**WHAT THE TASK ASKS:**
Copy, from the entries below, each line where the word "taken" can be found.

**DATASET RECORDS:**
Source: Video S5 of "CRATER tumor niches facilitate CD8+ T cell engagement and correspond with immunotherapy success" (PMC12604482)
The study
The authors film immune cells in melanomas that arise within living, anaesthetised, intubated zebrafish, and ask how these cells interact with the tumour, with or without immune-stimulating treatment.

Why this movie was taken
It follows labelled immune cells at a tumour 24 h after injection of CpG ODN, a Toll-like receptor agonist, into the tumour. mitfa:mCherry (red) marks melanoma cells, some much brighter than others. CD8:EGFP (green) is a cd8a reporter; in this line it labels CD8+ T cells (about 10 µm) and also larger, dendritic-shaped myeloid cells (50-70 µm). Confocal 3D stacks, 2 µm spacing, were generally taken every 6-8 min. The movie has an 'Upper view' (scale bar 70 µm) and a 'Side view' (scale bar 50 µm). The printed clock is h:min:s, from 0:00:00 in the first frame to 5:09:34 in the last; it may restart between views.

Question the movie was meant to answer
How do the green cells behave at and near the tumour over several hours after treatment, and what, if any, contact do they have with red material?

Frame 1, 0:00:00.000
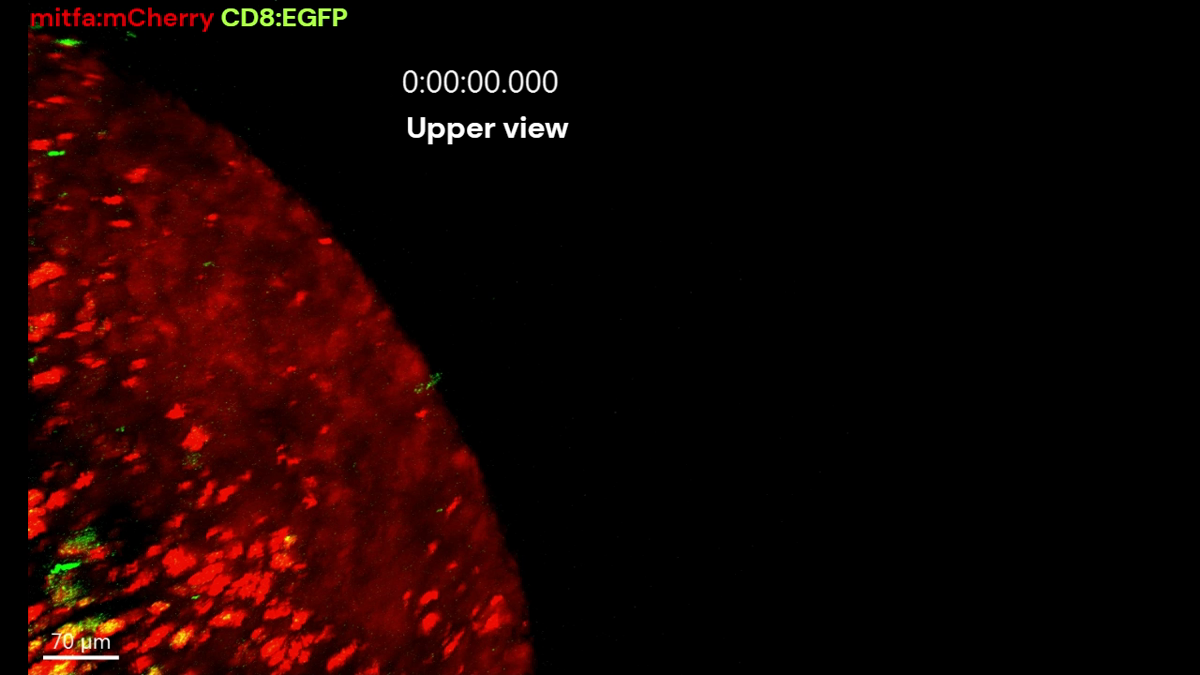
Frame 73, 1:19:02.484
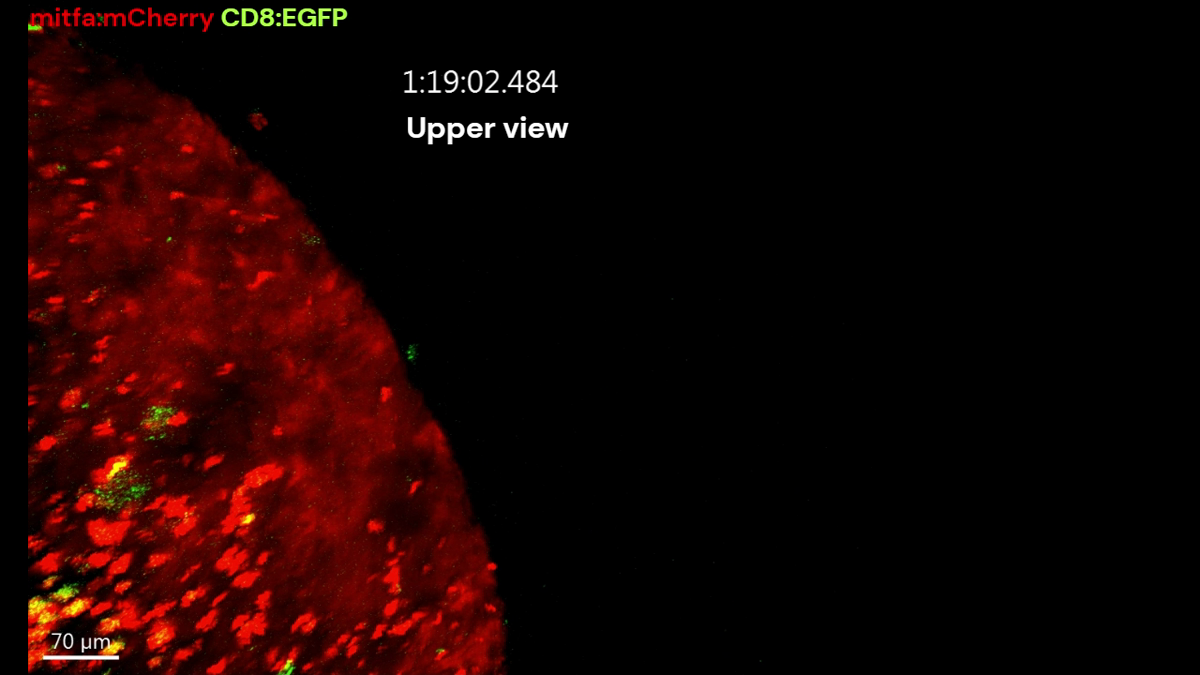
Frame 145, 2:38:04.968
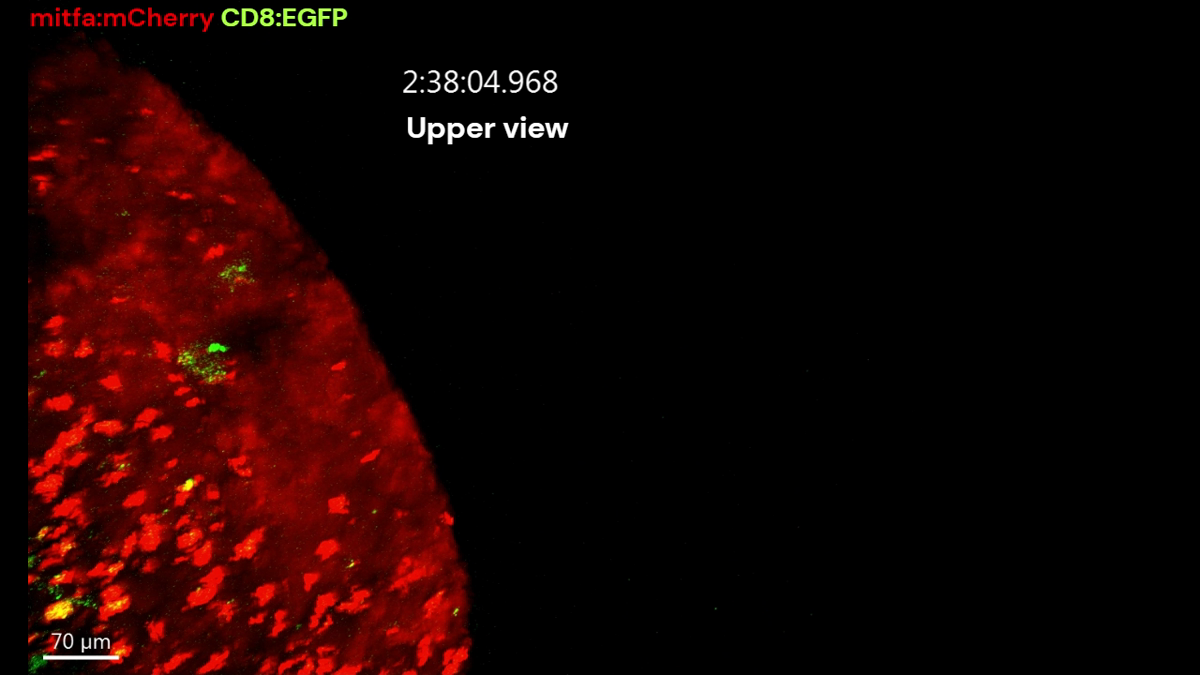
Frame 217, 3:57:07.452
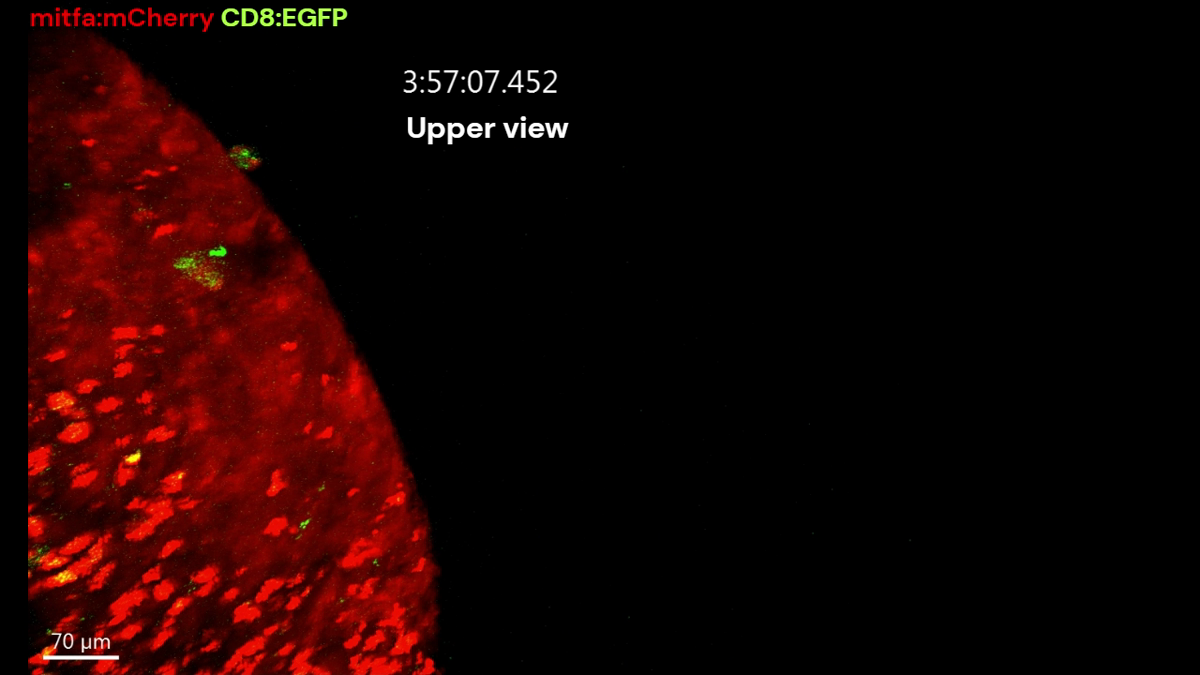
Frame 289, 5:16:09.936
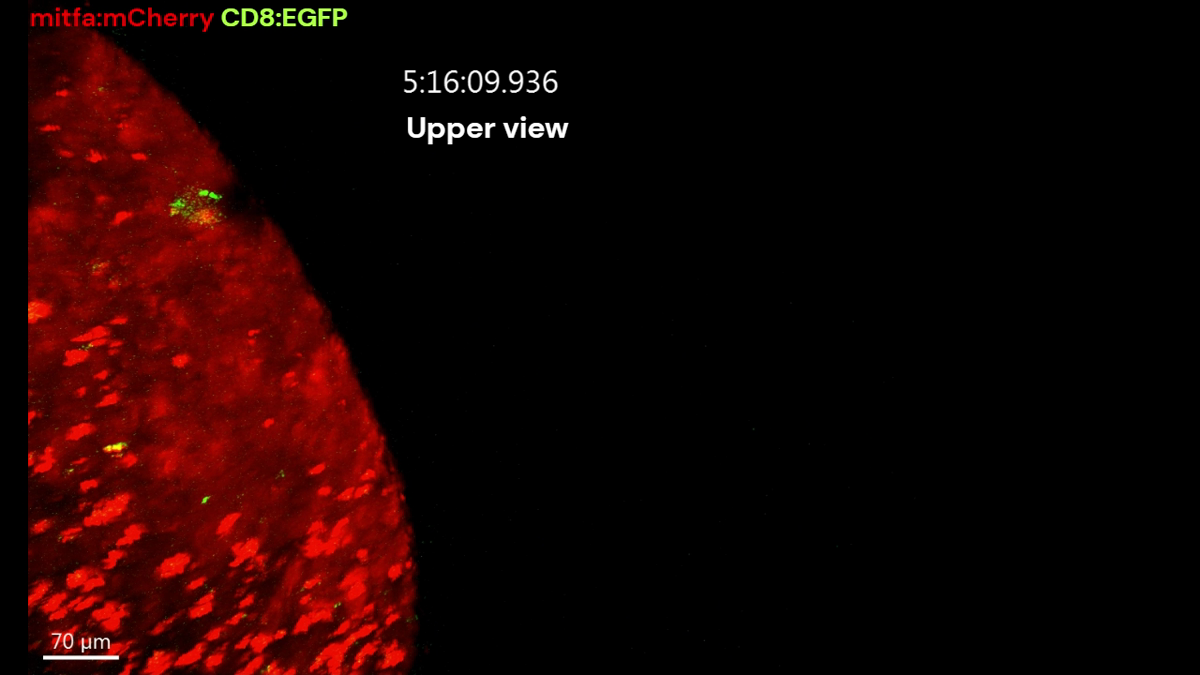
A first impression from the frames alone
An elongated bright EGFP+ cell stays with one granular partner for over five hours while its shape keeps changing. Seen: the bright body remains beside the same patch in both views, extending, bending and compacting, with a dark gap between the pair and the melanoma in the side view. Known: T cells can stay arrested on antigen-presenting cells for hours in other systems. Inference: this could be a T cell-dendritic cell conjugate outside the tumour, where tumour antigen might be presented. The bright body may instead be a protrusion or compartment of the granular cell, because both carry the same reporter.

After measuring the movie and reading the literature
Bright immune-reporter cell keeps beside one granular companion
Above one zebrafish melanoma, a single bright, shape-shifting green body stayed within about ten micrometres of the same speckled patch for about five and a half hours while both slid across the tumour, but the movie cannot show whether this is a T cell held by a dendritic cell.

The bright green body and its speckled neighbour are really there and stay together, but this is one pair in one fish. The file gives 52 upper-view time points over 5 h 36 min, plus a side-view rendering of the same recording. The body lies beside the same patch at 52 of 52 upper and 43 of 43 side samples. Its centre stays 22.6 +/- 2.2 um away in the upper view and about 15 um in the side view. My trackers search locally, so the spread is flattered; enlarged sheets confirm adjacency. The body ranges from 11 to 39 um long, bends, beads and splits, and turns about 60 degrees around the patch. It also becomes shorter, from 24.6 to 17.9 um.

What is missing comes first. No nuclei, lineage reporters or raw stacks are available, so cell number, cell type, membrane contact and antigen presentation are untested. Nor was there a motility control from unattached cells.

Both objects lie about 19 um above the melanoma and slide about 378 um relative to it. A second granular patch moves in the same direction, so part of this travel is probably carriage by overlying tissue; that inference also tempers the paper's description of cells carrying fragments along the border. In the upper view the second patch moves from 42 to as much as 123 um away while the body stays. In the side view, however, its spacing holds at about 50-64 um. Passive co-confinement is therefore a serious rival.

One cell or two? The body is nearly pure green (red/green 0.11); the patch has about equal red and green (0.90) at roughly a quarter of the green intensity. This favours two cells but does not prove it: the body's ratio rises to 0.41 in some frames, and the second patch has some bright green early. A projected gap of 3-6 um late, up to 10.8 um at a stricter threshold, means contact is not shown. The patch may even be autofluorescent.

None of 5 other movies shows an equivalent pair. The source uses this movie for fragment transport and says identity needs confirming; the passages and figures opened (S1, S3, Figure 3) do not show this pair. Stable T cell engagement by tumour-margin dendritic cells is named in the title of a 2012 mouse paper that I could not open. A separate cell retained by a granular neighbour is the best reading (about 50%); an antigen-presenting conjugate is unproven.

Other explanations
1. Passive co-confinement: two unrelated cells carried in one sliding layer with no specific adhesion (about 25%). For: second patch moves with the first (step correlation 0.69) and its side-view spacing stays about 50-64 um. Against: upper-view spacing grows from 42 to as much as 123 um while the body stays.
2. One cell: the bright body is a protrusion or EGFP-rich compartment of the granular cell (about 20%). For: constant adjacency; same reporter; cd8a:EGFP myeloid cells are dendritic and 50-70 um; some bright green in the second patch early. Against: colour and brightness step; projected gap late, although a dim neck below the display floor could join them.
3. Artefact or inert debris (about 5%). Against: EGFP and mCherry are excited simultaneously at 930 nm (Methods), so channel lag is unlikely; repeated frames are only 6-fold holds; the body bends and has little red. The patch itself may be autofluorescent or debris-laden: its R/G near 1 resembles the second patch (1.0-1.4). Not resolved.

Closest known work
Nearest opened: PMC12604482 (the source). Same movie and same overlying cells, read as carriers of mCherry fragments; S3M also places a CD8+ T cell cluster over a large CD8+ dendritic-shaped cell. Left as new: one bright body keeping one granular partner for over five hours while reshaping.
PMC7387409 (opened in part): mouse melanoma; peritumoural T cells are elongated and fast (4.27 um/min), core cells slower (1.36 um/min) and more compact. Same: shape-changing T cells. Differs: no hours-long partner in the passages read.
PMC3311997, Engelhardt 2012 (could not be opened; title seen): marginating tumour dendritic cells cross-present tumour antigens and stably engage tumour-specific T cells. By title the same kind of event; durations not compared.
PMC6682365 (abstract only): stable naive CD4 T cell-migratory DC contacts in lymph node; other cells and tissue.
PMC10110399 (abstract only): Langerhans cells in adult zebrafish scale epidermis engulf axon debris; an alternative identity for the granular cells.

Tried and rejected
First automatic trackers jumped to other objects at about ten time points and lost the second patch; replaced by a tracker seeded by hand and checked by eye. The dark hole beside the pair was not tracked reliably after time point 29, so it is not used. Red/green offset in patches was suspected as channel lag; simultaneous excitation argues against it. Red-green correlation (fine about 0.2-0.5; coarse about 0.4 rising to 0.85) could not separate autofluorescence from EGFP plus mCherry in compressed video. Free green rods in the tumour gave no clean tracks, so there is no motility control: the body's retention was not compared with unattached cells.

**RESULT OF THE TASK:**
Why this movie was taken
It follows labelled immune cells at a tumour 24 h after injection of CpG ODN, a Toll-like receptor agonist, into the tumour. mitfa:mCherry (red) marks melanoma cells, some much brighter than others. CD8:EGFP (green) is a cd8a reporter; in this line it labels CD8+ T cells (about 10 µm) and also larger, dendritic-shaped myeloid cells (50-70 µm). Confocal 3D stacks, 2 µm spacing, were generally taken every 6-8 min. The movie has an 'Upper view' (scale bar 70 µm) and a 'Side view' (scale bar 50 µm). The printed clock is h:min:s, from 0:00:00 in the first frame to 5:09:34 in the last; it may restart between views.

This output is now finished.